Вот они клеят модель, задумался я, и это скучно. Лучше б мы ничего не делали, но вместе. Вместе - это без Андрея Соколова. Мы бы валялись в траве. И я построил над мечтой второй этаж, высокий и опасный. В нем мы все так же лежим в траве, вымачиваем ноги, а плавки ее несколько сползли, как недавно шорты на нашей террасе.
Незнакомые ощущения захватывали все мое тельце. Сперва странным образом зачесалось сердце, и я без толку поскреб грудь, зуд тем самым не успокоив. Затем щекотка сменилась невесомостью и опустилась ниже. Мне почудилось, что живот мой пуст, и связано это было с внезапным чувством большой свободы. В воде плескалась мелкая рыба. Где-то близко трещал сверчок. Все вокруг меня было живым. Все, все двигалось и гудело. Я засмеялся, хотя смеяться в одиночестве странно. Но чем страннее я казался сам себе, тем сильнее хохотал. Ногам было прохладно, животу легко, и сердце кололо от радости. Я встал над собой, глядя на себя, хохочущего, с сомкнутыми глазами и разинутым, как от зевоты, ртом. Я лежал и стоял и стал, как мне показалось, всем - и той рыбой, и тем сверчком, и стрекозой, всеми, с кем я сегодня повстречался, и не по очереди, а одновременно.

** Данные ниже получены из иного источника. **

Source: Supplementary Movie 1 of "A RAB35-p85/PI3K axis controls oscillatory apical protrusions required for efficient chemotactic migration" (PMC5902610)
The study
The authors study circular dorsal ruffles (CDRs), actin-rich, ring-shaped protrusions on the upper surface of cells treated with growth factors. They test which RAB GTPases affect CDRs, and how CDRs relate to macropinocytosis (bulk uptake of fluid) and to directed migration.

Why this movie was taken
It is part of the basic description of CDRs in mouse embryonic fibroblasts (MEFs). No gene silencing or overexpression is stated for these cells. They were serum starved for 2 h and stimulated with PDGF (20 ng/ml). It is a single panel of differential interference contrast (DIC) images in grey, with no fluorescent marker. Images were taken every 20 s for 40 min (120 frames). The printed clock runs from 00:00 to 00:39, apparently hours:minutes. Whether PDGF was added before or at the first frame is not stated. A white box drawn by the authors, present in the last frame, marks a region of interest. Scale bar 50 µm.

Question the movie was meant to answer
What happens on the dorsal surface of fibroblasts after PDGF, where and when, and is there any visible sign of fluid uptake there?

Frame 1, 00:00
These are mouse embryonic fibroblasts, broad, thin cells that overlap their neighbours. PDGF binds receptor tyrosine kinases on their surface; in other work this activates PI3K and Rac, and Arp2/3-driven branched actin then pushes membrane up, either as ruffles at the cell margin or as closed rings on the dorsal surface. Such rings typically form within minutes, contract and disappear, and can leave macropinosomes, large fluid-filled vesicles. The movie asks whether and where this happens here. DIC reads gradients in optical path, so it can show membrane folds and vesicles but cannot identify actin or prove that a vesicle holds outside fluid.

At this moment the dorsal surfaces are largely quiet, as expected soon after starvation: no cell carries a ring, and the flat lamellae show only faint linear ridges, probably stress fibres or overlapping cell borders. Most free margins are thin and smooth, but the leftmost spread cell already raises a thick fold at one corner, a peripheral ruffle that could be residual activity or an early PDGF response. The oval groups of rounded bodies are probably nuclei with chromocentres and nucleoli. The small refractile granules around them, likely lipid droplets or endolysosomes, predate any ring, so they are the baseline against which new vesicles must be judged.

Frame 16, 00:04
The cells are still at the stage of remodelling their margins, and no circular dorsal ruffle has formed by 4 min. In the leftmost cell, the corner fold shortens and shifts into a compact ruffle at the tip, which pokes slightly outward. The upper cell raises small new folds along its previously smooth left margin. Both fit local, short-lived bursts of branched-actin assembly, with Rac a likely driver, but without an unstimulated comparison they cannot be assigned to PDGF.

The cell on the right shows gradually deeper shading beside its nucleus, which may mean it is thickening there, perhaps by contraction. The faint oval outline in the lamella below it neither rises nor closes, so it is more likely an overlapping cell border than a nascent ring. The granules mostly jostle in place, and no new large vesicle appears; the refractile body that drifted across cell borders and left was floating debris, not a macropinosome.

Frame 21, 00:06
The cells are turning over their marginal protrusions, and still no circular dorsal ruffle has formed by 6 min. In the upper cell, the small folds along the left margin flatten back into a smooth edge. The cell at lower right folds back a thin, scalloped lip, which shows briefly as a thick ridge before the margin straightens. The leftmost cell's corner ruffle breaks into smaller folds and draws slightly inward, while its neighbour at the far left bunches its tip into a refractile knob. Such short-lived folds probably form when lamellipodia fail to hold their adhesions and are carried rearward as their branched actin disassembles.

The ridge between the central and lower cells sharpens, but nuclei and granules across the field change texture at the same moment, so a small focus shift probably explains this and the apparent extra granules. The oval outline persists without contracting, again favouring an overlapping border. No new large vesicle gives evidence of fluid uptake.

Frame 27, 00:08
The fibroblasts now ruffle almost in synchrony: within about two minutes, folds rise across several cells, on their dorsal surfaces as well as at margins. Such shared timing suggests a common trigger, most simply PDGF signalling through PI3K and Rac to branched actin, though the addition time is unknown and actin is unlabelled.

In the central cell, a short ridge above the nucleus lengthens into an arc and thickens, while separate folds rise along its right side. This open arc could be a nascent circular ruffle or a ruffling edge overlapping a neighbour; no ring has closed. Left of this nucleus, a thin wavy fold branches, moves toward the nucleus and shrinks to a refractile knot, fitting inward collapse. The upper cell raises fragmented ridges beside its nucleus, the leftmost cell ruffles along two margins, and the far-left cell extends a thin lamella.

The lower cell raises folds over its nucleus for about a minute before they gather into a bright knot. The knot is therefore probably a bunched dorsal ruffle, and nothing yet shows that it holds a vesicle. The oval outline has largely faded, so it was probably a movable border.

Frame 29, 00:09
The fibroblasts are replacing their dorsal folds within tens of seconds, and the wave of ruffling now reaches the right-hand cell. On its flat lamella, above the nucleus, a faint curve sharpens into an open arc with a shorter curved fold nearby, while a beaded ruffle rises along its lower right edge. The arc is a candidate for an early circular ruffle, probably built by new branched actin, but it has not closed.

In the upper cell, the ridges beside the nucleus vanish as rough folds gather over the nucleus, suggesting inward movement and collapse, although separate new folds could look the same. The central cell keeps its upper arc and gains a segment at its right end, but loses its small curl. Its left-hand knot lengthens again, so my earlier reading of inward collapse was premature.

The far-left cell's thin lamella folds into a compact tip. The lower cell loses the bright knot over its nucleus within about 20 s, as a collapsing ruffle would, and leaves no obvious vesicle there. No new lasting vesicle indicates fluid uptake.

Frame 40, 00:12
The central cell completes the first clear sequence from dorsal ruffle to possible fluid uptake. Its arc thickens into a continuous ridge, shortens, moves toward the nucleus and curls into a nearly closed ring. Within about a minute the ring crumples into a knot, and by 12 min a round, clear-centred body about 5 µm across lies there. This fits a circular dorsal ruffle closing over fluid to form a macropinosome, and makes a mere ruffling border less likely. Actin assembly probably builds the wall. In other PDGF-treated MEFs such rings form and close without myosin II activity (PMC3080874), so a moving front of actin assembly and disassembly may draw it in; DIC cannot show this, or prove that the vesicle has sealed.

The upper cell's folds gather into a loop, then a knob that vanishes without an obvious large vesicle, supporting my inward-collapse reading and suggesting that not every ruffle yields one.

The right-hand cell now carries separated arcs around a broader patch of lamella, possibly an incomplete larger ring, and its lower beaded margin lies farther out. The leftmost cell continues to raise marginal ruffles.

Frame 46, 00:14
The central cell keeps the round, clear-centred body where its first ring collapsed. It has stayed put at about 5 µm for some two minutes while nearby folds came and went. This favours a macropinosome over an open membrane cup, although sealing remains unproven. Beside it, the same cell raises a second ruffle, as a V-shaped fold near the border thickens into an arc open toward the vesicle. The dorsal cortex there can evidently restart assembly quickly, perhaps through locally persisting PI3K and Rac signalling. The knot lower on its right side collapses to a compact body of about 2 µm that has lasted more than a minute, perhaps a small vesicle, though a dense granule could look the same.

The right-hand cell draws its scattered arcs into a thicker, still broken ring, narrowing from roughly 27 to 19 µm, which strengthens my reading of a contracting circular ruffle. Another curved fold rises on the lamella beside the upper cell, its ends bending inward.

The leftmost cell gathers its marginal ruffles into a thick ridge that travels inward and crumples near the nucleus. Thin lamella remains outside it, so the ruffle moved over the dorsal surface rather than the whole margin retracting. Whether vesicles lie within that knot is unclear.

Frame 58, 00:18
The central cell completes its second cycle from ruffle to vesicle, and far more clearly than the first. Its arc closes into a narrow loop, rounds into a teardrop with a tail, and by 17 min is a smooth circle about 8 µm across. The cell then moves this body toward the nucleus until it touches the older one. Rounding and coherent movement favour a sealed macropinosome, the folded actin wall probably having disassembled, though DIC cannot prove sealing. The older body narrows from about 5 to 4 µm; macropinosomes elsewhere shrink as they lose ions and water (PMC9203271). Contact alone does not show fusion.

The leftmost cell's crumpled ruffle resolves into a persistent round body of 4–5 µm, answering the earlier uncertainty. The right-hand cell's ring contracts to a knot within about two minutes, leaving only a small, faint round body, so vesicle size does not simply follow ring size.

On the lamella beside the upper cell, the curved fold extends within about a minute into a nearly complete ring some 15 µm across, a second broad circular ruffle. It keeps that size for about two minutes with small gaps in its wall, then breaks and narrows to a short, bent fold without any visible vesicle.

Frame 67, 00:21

Всеми, кроме Нечушкина П. А., он в живую эту мысль не умещался. Так, изнемогая от счастья, от точного ощущения принадлежности к жизни, я сдался и уснул, и ничего плохого со мной не приключилось. Не было и расплаты.
Провал был неглубоким и недолгим. Это я понял, когда смотрел на циферблат в своей спальне. Если маятник - сердце часового механизма, то мое несется в два, в три раза быстрей. Моя грудная клетка похожа на мех аккордеона в разгар припева. Язык болтается, как у собаки, высунувшей в окно машины морду. Еще никто и никогда не добегал от плотины до нашей дачи так быстро.
Заслышав глухие шаги взрослых и скрежет порога, я запрыгиваю в деревенскую высокую кровать, выдавливая из пружин стон, и утыкаюсь носом в стену. Доверчивая мама трогает мою мокрую от бега шею и шепчет отцу: "Во сне вспотел". Я потягиваюсь, удивленно осматриваюсь и рассеянно смотрю поверх отца, застывшего в проеме. Смотрю на переплетенные провода, намотанные на белый керамический изолятор, и мне кажется, что мне все же удалось всех обмануть.